Atual momento entre Rússia e Ucrânia 

O presidente da Rússia, Vladimir Putin, reconheceu nesta quinta-feira (26) que as sanções ocidentais contra seu país estavam perturbando suas cadeias de abastecimento, mas disse que não conseguiriam isolar o país do acesso à tecnologia.

Falando por videoconferência aos líderes dos ex-Estados soviéticos, Putin disse que a Rússia continuaria trabalhando para encontrar substitutos para as importações estrangeiras não mais disponíveis para o país, mesmo que isto não fosse uma “panaceia para todos os males”.

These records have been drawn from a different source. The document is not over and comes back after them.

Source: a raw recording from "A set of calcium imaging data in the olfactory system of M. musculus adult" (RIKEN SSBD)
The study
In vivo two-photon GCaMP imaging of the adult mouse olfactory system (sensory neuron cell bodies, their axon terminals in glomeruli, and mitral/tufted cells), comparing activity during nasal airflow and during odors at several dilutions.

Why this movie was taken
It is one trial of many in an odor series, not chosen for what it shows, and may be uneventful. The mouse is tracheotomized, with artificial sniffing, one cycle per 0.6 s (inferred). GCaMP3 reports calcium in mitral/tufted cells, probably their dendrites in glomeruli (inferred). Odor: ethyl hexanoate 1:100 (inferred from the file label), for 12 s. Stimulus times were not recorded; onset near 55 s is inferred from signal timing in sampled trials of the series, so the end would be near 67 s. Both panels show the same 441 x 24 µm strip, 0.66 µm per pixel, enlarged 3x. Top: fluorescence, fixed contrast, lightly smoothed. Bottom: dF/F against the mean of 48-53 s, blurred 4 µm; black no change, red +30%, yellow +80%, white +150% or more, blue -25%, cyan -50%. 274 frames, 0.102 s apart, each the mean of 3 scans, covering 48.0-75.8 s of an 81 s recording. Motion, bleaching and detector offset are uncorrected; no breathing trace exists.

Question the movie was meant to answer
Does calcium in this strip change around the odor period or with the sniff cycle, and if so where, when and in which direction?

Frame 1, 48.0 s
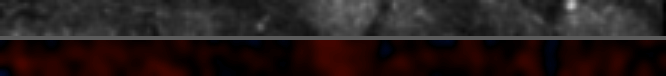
Mitral and tufted cells, the output neurons of the olfactory bulb, are at rest before the odor in this strip, with GCaMP3 reporting calcium probably in their apical dendritic tufts. Each principal cell normally sends its tuft into one glomerulus, where axons of sensory neurons expressing the same receptor release glutamate onto it. Periglomerular and granule cells add inhibition, so a glomerulus's output can rise or fall with odor. Airflow alone can also drive some sensory neurons, through mechanical sensitivity or traces of odor, and pace the bulb at the sniff rate; here the tracheotomy lets a pump set that rhythm, about one cycle per 0.6 s. The trial asks how ethyl hexanoate, expected near 55 s, changes this ongoing activity.

Resting fluorescence is uneven: a patch of neuropil about 50 µm across near mid-strip and another toward one end are brighter, probably parts of separate glomeruli, while the darker gaps could be their borders or vessels. The middle patch sits slightly above its own 48-53 s average, far below a strong response. That could be a sniff-phase rise in calcium, slow drift or noise; one frame cannot tell, and only repetition at the sniff interval would support the first.

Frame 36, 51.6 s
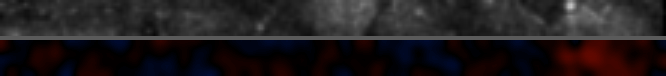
Before any odor is expected, mitral/tufted tufts already follow the airflow rhythm. Calcium in the bright patch near one end rises and falls about every 0.6 s, with successive peaks near 49.8, 50.3, 51.0 and 51.6 s. Its average swing is about ±5%, and the tallest peaks reach roughly +10%. The middle patch swings almost as much, about ±4-5%, while the rest of the strip moves about ±1-3%, all nearly in step.

The period matches the pump, so each puff of air probably drives sensory axons a little, by mechanical force or traces of odor; respiration-locked bulb activity without added odor is known from other work (PMC5179112). External tufted bursts and gap junctions could sharpen the shared rise within a glomerulus, but a free-running burst generator would not need to keep pump time. Tissue movement at this period is under 0.1 µm and the swings differ severalfold between patches, so movement or a strip-wide brightness change is an unlikely source, though small focus shifts cannot be excluded.

The middle patch's average also slips by about 3% between 48 and 52 s, which fits slow drift or bleaching.

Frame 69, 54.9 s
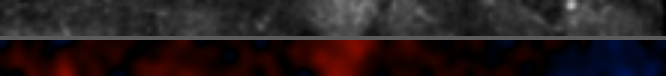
Mitral/tufted tufts in the middle patch abruptly gain calcium close to the expected odor onset. Through 54.8 s the patch keeps its small sniff-paced swings, a few percent either side of average, with peaks near 52.3, 53.5 and 54.7 s. At 54.9 s it stands near +12%, at a point in the cycle when it should be falling. Elsewhere the change is only a few percent, no larger than the ongoing rhythm, so the middle patch alone clearly breaks from its resting pattern.

The likeliest cause is the first odor-laden sniff making sensory axons release glutamate onto these tufts. An unusually large airflow-driven event is still possible, since the onset time was itself inferred from such signals; only persistence would separate them. Landmarks hold still and the end patch does not brighten, which argues against a strip-wide brightness shift.

The end patch keeps its own sniff-paced swings of about ±5% around a level two or three percent below its 48-53 s average. A shift that small fits slow drift and need not mean inhibition.

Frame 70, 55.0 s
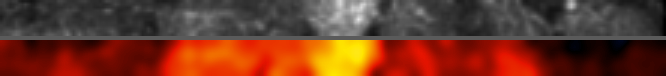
Mitral/tufted tufts in several neighbouring glomeruli are now driven almost together. Within about 0.1 s the middle patch climbs from under +30% to about +80%, while a roughly 100 µm stretch beside it, on the side away from the end patch, jumps from near baseline to about +40-50%. Tissue on the other side reaches about +30%, and the end patch only returns to around its average, so the drive is uneven.

This strengthens the odor reading: gap junctions and spilled glutamate mainly synchronize tufts within one glomerulus, so a shared sensory volley explains recruitment across many better than a local burst. Ethyl hexanoate at 1:100 is concentrated enough to activate receptors of differing sensitivity, which probably sets the graded strengths. The fairly abrupt edges of the responding stretches, with landmarks in place, suggest glomerular borders rather than movement. The middle patch's slight lead may reflect stronger or earlier input. A single strong airflow-driven event is not yet excluded.

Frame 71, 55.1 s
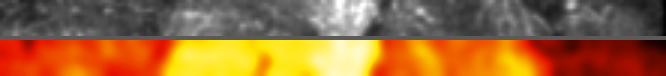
Mitral/tufted tufts go on loading calcium across nearly the whole strip, still probably within the one sniff that started the response. In 0.1 s the middle patch climbs from about +75-80% to roughly +125-130%, the 100 µm stretch beside it reaches about +85%, and the tissue on the middle patch's other side reaches about +50-60%. The far stretch, barely raised a frame ago, now joins at about +40%.

Only the middle patch, which stood out one frame earlier, clearly leads, as expected if its receptor is especially sensitive and fires its axons earliest and hardest. The weaker stretches seem to follow mainly because their responses are smaller; their steepest climb falls in the same 0.1 s as the adjoining stretch's. GCaMP3's slow, nonlinear rise also hides weak early calcium.

The end patch gains only about 10-15% beyond a sharp edge. Its sniff-paced swings before odor show its indicator can report rises there, so weak or late ethyl hexanoate input, or inhibition, is likelier than poor labelling. A small spot that lags inside the adjoining stretch may be a vessel or a border between two glomeruli.

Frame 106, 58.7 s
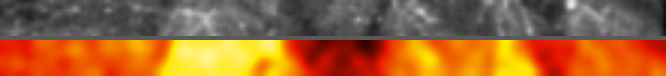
Two things now happen while the odor is presumably on: tufts pulse strongly with each sniff, and neighbouring glomeruli part ways. From the first peak near 55.3 s, calcium in the far stretch, the adjoining stretch and the tufts between the patches rises and falls every 0.6 s with a swing of roughly 20-30% from trough to peak, several times the pre-odor rhythm. Odor inhaled with each cycle probably drives their sensory axons in volleys.

The middle patch instead reaches +150% or more by 55.3 s, holds to 56.4 s, then collapses to about +45% by 57.5 s and +15-20% by 58.7 s, while the adjoining stretch still averages about +85%, exposing a sharp, probably glomerular, border. Fine structures stay in place, so focus loss is unlikely. Firing probably dropped steeply while GCaMP3 calcium decayed. Sensory axons that adapt or block at this concentration, or local inhibition, could each cause it; in other mice, glutamate input to tufts can become strongly adapting as odor concentration rises (PMC8059884). A uniform odor decline fits poorly.

The end patch corrects my weak-input reading: it climbs slowly but strongly, peaking near +125% around 56.8 s before falling to about +45%. Slower receptor recruitment or early inhibition could delay it. Pulses repeated over several sniffs strengthen the odor reading over a single airflow event.

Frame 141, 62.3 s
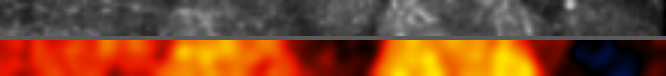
Mitral/tufted output is splitting into glomeruli that stop responding and glomeruli that keep pulsing with the sniffs, while the odor is presumably still on. The end patch falls from about +45% to +15-20% by 59.9 s, then settles a few percent below its average by 62.3 s. That slowing decline is probably calcium clearing and GCaMP3 decay after firing dropped. Its remaining pulses peak about 0.3 s after those of the far stretch, half a cycle late, although the two were in step before odor. Inhibition timed by active neighbours, or slower sensory input, could produce such a shift.

The middle patch drifts down to under +10% and has almost lost its sniff rhythm. Depolarization block of the tufts themselves now looks unlikely in both, since it should hold dendritic calcium up; loss of sensory drive or inhibition fits better.

Tufts between these two patches instead average about +55-65% and swing about ±11-14% with every sniff, which argues against a fading odor or shared adaptation. The adjoining stretch keeps pulsing too, while its average declines gradually from about +85% to +60%, as expected if its input partly adapts. The far stretch pulses around a steady +35-40%.

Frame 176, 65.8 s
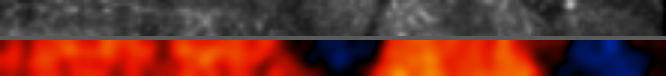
Mitral/tufted tufts in the glomeruli that are still active lose part of their calcium while odor is presumably present, yet keep pulsing with every sniff. The average between the patches slips from about +60-65% to +40-45% between 62.3 and 64.5 s and then steadies. The adjoining stretch declines similarly, to about +47%, while the far stretch stays near +35%. All three still swing by about ±10-12% per cycle, so odor evidently keeps reaching the nose; the decline probably reflects adapting sensory axons or growing inhibition in particular glomeruli.

The two patches that stopped responding sink below baseline, the middle one by about 3% and the end patch gradually by about 10%. Their sniff swings shrink to about ±1%, against ±4-5% before odor, so they have lost their airflow drive too. Suppression is therefore more plausible than I allowed: bleaching or slow drift could lower the average but would not silence the rhythm. Periglomerular inhibition driven by active neighbours is one candidate. Reduced release from the sensory axons is another; in other mice, suppressed tuft calcium nearly always came with suppressed glutamate input (PMC8059884).

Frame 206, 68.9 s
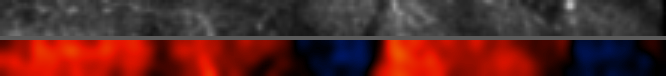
The odor drive evidently ends near 67 s, because the strong sniff-paced pulses stop across the strip within one cycle. The last full pulse peaks at about 66.6 s; the next, near 67.2 s, is small. The far stretch's swing falls from about ±11% to ±4-5% and its average from about +37% to +26%. Sensory axons have probably lost most of their odor-driven volleys, leaving the weaker rhythm that airflow or residual odor can sustain.

Glomeruli then run down at different speeds. The adjoining stretch drops to about +27% by 67.5 s and +20% by 68.9 s. Tufts beside the end patch fall at once, from about +47% to +30% and then +20%, while those beside the middle patch hold near +40% until about 68.7 s. The far stretch still holds about +25-30%, so lingering odor or continued firing probably sustains some glomeruli.

One thin process in the adjoining stretch becomes clearer from 67.9 s while its surroundings dim. It may be a dendrite still active, but its changed outline makes a local focus shift equally plausible.

Both suppressed patches remain below baseline. The end patch is at its lowest, about -11%, near 67.5 s and has only begun to climb by 68.9 s.

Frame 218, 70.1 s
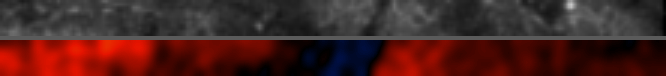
Tufts in the end patch regain calcium, one sniff-paced pulse at a time, as most of the remaining odor response runs down. From about 8% below its average at 69.0 s, the patch peaks slightly above average at 69.4 s, dips to -3%, then peaks near +10% at 70.0 s. Return of both level and rhythm favours suppression lifting after the odor over bleaching, which would do neither. The pulses match the pump's interval, so renewed airflow-driven sensory input is likelier than a free-running burst.

These peaks come about a quarter of a second after those of the far stretch, and the adjoining stretch's remaining pulses are similarly late. Glomeruli sharing one airflow rhythm thus now respond at different times in the cycle, perhaps because recent odor drive altered their balance of excitation and inhibition.

Tufts between the patches decline meanwhile, from about +35% to +15-20% beside the middle patch and to about +10% nearer the end patch. Less excitation of shared periglomerular circuits could therefore be releasing the end patch, though timing alone cannot show that link. The middle patch stays about 5% below average, so any release is not uniform.

The far stretch still averages about +27%, pulsing with each sniff. The thin process fades into its surroundings by about 69.7 s, which fits either a dendrite clearing calcium or a passing focus shift.

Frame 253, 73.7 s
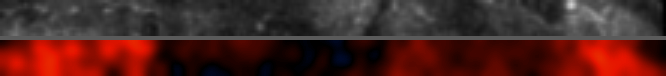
Tufts in the end patch go beyond recovery into a train of sniff-paced calcium pulses. Peaks grow from about +20% at 70.5 s to +28% at 71.1 s and +32% at 71.7 s, then repeat near +30% about every 0.6 s, with troughs well above the pre-odor level. The average settles near +22% and the swing, about ±7%, slightly exceeds the pre-odor rhythm, so lifting of suppression alone no longer explains it.

The peaks fall about 0.24 s after those of the far stretch, whereas before odor the two rose together. Airflow or residual odor therefore probably still times the pulses, arriving at a glomerulus whose excitability or inhibition has changed. In awake mice, glomeruli suppressed during odor can become active after it, perhaps through release of odor-evoked inhibition (PMC13066794). Fading odor that still excites sensory axons but recruits less inhibition is an alternative. The upper outer corner stays near baseline and the two stretches pulse out of step, making focus drift or a shared brightness change unlikely.

The middle patch creeps back to about its average, weakly supporting relief from inhibition there too. The adjoining stretch falls to about +5%, and the tufts between the patches slip to about +6-10%. The far stretch still averages about +25% up to its sharp border, so its glomeruli probably keep receiving drive well after the odor ended.

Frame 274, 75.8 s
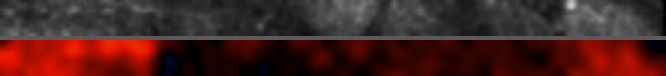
Tufts in the end patch begin to lose their post-odor calcium while still pulsing with the sniffs. Peaks near +30% at 74.2 and 74.7 s give way to about +23% at 75.3-75.4 s, and successive troughs deepen from about +17% to +13% and +10-12%. The average thus slips from about +21% to +17%, as expected if leftover sensory drive or a rebound in excitability is fading.

The interval continues the 0.6 s rhythm that has paced this patch since it recovered, so sniff-driven input is better supported than intrinsic tufted cell bursting. Deepening troughs within that rhythm need no focus shift. The far stretch pulses at the same interval but peaks as the end patch nears its trough, which excludes a strip-wide brightness change and shows that neighbouring glomeruli keep different timing within the cycle.

The far stretch still averages about +23-25%, nearly nine seconds after the odor drive ended. Lingering odor or persistent local excitation could sustain it, though slow drift could add to it. The middle patch has returned to its average or a few percent above, with a small sniff rhythm again, completing a recovery consistent with suppression lifting. The adjoining stretch is back near baseline and the tufts between the patches keep only about +5-7%.

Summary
Mitral and tufted cells collect odor input through dendritic tufts in glomeruli, where sensory axons excite them and periglomerular cells restrain them. GCaMP3 reports the resulting calcium, here probably in those tufts. Before odor, tufts already followed the airflow: calcium swung every 0.6 s, by about ±5% in the end and middle patches and ±1-3% elsewhere, nearly in step. At 54.9-55.1 s the middle patch, then almost together the rest of the strip, gained calcium, as expected from a shared sensory volley. The end patch climbed more slowly, peaking near +125% around 56.8 s.

The glomeruli then diverged. The middle patch collapsed from +150% or more to about +15-20% by 58.7 s, the end patch by about 60 s; both later sank below baseline and almost lost their sniff rhythm. The far stretch, the adjoining stretch and the tufts between the patches kept pulsing with every sniff, by about ±10-15%, until the pulses shrank abruptly near 67 s. The end patch then recovered from about 69 s into sniff-paced pulses peaking near +30%. The far stretch still averaged about +23% at 75.8 s.

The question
Yes, calcium changes around the odor period and with the sniff cycle. Most of the strip rises at 54.9-55.1 s, strongest in the middle patch, and the strong pulses stop near 67 s, which matches a 12 s odor. Direction differs by place: by 62.3 s the middle and end patches have stopped responding while their neighbours continue; by 67.5 s they lie about 5% and 11% below baseline; by 75.8 s the middle patch is back near average and the end patch is above it. Three repeat trials show the same onset within about 0.2 s and the same sequence, so a chance burst is very unlikely, although no blank trial was available. A 0.6 s rhythm is clear before, during and after odor, and odor enlarges it about fivefold in the far and adjoining stretches. Movement at that period is under 0.1 µm, too small and too constant to explain this. Without a breathing trace, the moment of inhalation within each cycle remains unknown.

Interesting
1. Sniff timing shifts between glomeruli. The end patch pulses in step with the far stretch before odor, about 0.3 s later as its odor response decays, and 0.24 s later after odor; the adjoining stretch also becomes late after odor. The repeat trials agree, so I am confident of the shift but not its cause. Odor input, adaptation and sniff-timed inhibition could each produce it. A breathing trace, clean-air trials and imaging axon terminals and tufts together would separate these.

2. Neighbouring glomeruli share an onset but differ in duration, and two end up suppressed. The lost sniff rhythm argues for real suppression over bleaching. Inhibition is possible, but so is reduced sensory release: in other mice, tuft suppression nearly always came with suppressed glutamate input (PMC8059884). Glutamate imaging with GABA receptors blocked locally would test it.

3. The end patch is active after odor and the far stretch stays raised nearly nine seconds past it, in every trial compared. Other mice show post-odor activity in glomeruli suppressed during odor (PMC13066794). Lingering odor or persistent excitation could also explain it, and slow drift may add. A photoionization detector, longer recordings and several dilutions would help.

Aparentemente referindo-se aos Estados Unidos, ele disse que nenhum “policial mundial” conseguiria usar sanções para enfraquecer países como a Rússia, a China e muitos outros que estavam perseguindo o que ele chamou de uma política independente. Os ataques da Rússia à Ucrânia permanecem e não há previsão de acordo entre os países. 

*Com informações da Reuters sobre atual momento da guerra.